Another factor is that flea beetles now have more canola to eat, which sustains a larger population of the pests. In 2006, Canadian farmers seeded about 14 million acres of Canada. Since 2012, canola acres have consistently reached 21 to 22 million acres.
As well, flea beetles may have developed resistance to neonicotinoid insecticides. The neonics, which are coated onto every canola seed, may now be less effective than they were in the early 2000s.
“One of the questions that is floating around, people wonder is there resistance … to the clothianidin and thiamethoxam. They’ve been on the market for 20 years. The insect population has been exposed to it, year over year,” said Krista Anderson, an agronomic adviser with Bayer CropScience Canada.
“The answer is possibly, but we don’t know for sure…. No one has actually looked for the mutations in the flea beetles to see if they have that ability to overcome the insecticides.”
No one has looked, until now.
Boyd Mori, an assistant professor in the agriculture, food and nutritional science department at the University of Alberta, is leading a three-year project to understand if flea beetles are resistant to neonic insecticides.
Results Driven Agriculture Research (RDAR), the Alberta Canola Producers Commission, the Western Grains Research Foundation, Bayer and Syngenta are funding Mori’s research.
In the lab, Mori and his team will conduct cage experiments with 25 canola seedlings.
Fifty flea beetles will be added to each cage.
“(We’re) growing (canola) seedlings and then exposing them to flea beetles,” said Mori, an entomologist who studies integrated pest management and sustainable pest control.
“Then, we’re monitoring that for three days (to check) damage and death of the flea beetles.”
The study was supposed to begin in 2021, but the pandemic made it difficult to hire staff and operate laboratories at the university.
So, this spring, Mori and his colleagues will collect flea beetles from multiple locations across the Prairies — likely one location in Manitoba, two in Saskatchewan and three or four in Alberta.
“It doesn’t sound like a lot, but we’re testing three or four different products, plus a fungicide-treated seed (without neonics) and a totally untreated seed,” he said.
“(We’re) also testing some of the newer products, like Buteo Start from Bayer… and a couple of the Syngenta products.”
Mori and his team will also be looking for differences in the two main types of flea beetles on the Prairies — the crucifer and striped.

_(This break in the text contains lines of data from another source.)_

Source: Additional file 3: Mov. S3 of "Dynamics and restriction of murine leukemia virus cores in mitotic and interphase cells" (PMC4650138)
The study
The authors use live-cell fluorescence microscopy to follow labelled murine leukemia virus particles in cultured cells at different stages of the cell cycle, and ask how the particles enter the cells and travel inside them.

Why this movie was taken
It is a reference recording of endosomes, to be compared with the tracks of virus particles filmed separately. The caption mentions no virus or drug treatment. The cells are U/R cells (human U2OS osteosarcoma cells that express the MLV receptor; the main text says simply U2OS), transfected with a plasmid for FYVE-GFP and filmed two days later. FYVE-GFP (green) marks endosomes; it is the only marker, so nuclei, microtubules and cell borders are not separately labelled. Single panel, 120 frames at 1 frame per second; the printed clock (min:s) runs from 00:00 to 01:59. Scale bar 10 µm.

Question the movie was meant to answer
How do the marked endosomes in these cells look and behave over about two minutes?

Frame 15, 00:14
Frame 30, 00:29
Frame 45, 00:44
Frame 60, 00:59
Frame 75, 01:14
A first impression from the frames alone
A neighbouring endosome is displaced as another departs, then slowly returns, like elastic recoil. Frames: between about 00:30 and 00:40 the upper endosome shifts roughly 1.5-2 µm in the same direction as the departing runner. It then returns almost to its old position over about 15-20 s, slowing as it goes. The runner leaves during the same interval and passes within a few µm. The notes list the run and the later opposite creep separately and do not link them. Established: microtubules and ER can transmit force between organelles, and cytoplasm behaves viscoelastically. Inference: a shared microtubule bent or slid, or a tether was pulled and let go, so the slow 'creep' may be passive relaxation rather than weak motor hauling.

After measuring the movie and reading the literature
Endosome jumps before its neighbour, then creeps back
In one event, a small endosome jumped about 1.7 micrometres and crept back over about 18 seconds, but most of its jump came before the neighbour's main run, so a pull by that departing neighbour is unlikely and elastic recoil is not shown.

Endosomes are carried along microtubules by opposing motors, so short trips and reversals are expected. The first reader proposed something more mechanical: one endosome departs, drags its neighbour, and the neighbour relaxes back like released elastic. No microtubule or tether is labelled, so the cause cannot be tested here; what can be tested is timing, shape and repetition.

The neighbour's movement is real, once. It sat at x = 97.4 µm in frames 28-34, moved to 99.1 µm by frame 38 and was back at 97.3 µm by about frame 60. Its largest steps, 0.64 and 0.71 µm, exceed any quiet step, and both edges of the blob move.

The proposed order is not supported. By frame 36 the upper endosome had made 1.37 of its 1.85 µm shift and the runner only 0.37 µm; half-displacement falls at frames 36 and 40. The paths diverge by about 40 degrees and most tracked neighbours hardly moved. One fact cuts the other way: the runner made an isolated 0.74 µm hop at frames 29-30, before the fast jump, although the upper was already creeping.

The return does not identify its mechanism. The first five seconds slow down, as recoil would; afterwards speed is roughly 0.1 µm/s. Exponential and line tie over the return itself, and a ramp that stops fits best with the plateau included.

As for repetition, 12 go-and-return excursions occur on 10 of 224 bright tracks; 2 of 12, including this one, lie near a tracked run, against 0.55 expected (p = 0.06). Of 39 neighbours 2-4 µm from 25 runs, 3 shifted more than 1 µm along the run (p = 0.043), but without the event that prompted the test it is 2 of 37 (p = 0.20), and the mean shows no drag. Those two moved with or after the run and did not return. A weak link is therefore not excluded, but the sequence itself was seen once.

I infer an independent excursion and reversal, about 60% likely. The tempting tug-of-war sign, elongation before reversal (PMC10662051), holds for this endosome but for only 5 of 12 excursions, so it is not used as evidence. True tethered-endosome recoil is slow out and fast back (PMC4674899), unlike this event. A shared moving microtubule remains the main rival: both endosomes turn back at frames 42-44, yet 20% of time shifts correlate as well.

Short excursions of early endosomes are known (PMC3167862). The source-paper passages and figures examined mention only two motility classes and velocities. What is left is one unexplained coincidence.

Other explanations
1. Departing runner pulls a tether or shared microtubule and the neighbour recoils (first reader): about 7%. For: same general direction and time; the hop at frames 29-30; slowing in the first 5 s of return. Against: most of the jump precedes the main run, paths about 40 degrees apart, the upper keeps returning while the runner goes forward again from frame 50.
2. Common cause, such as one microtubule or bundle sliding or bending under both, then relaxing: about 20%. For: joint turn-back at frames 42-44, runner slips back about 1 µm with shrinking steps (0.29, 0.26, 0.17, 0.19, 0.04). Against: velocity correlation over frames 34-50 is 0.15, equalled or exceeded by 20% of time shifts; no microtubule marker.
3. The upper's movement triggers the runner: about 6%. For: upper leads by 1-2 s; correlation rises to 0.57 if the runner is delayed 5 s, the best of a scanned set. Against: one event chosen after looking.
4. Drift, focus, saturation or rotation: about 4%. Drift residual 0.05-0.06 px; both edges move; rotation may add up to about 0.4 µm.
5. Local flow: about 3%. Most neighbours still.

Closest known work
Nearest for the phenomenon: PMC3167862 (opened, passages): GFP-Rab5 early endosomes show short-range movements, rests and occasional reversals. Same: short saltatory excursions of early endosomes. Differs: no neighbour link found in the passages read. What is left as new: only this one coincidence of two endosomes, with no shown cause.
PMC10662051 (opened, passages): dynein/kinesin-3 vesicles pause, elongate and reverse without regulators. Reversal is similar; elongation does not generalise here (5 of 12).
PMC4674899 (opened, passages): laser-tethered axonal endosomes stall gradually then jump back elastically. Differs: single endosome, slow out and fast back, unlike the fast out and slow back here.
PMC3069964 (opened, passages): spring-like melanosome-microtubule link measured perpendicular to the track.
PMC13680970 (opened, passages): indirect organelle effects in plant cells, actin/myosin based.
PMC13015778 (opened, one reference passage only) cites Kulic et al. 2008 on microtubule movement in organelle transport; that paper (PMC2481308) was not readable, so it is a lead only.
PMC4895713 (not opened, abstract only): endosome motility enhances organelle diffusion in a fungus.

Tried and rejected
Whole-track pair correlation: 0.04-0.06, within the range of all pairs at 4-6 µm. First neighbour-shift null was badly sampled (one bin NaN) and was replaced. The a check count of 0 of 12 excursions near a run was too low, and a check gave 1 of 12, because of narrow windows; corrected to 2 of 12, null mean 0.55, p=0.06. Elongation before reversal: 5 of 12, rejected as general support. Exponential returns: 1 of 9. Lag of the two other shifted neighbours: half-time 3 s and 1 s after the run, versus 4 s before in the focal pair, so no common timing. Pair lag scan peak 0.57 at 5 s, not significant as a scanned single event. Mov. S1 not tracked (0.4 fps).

Previous research has shown that striped flea beetles are more tolerant of neonicotinoid insecticides. But the striped population didn’t develop resistance because of repeated exposure to neonics.
“We don’t even call it resistance in flea beetles,” Mori said. “The striped flea beetles already have a natural mechanism … that helps them tolerate the neonicotinoids.”
That may explain, at least partially, why flea beetles have become more problematic for canola growers.
The geography of striped flea beetles has been expanding. At one time they were mostly found in the Parkland region of the northern Prairies, but Agriculture Canada research indicates their range now includes the central and southern parts of the Prairies.
Striped flea beetles could be flourishing because of their natural tolerance to neonics, but no one knows for certain. Maybe crucifer flea beetles have developed resistance to neonics.
“Because we do have all these acres grown with a seed treatment, is that adding increased selective pressure on them and transforming these populations?” Mori said.
Besides monitoring the number of flea beetles that die and those that don’t, the researchers want to understand how the beetles are resistant to the insecticides.
To do that, they will study the genetics of beetles that still exist after eating canola seedlings with neonic insecticides in the plant’s tissue.
“Why (can) these flea beetles feed on neonicotinoid treated seed and survive?” Mori said.
“Are there increased levels of detoxication genes?”
Mori hopes to publish full results and answer such questions by 2024.
In the shorter term, he expects to have some data from the first year of the experiment by late summer or more likely in the fall.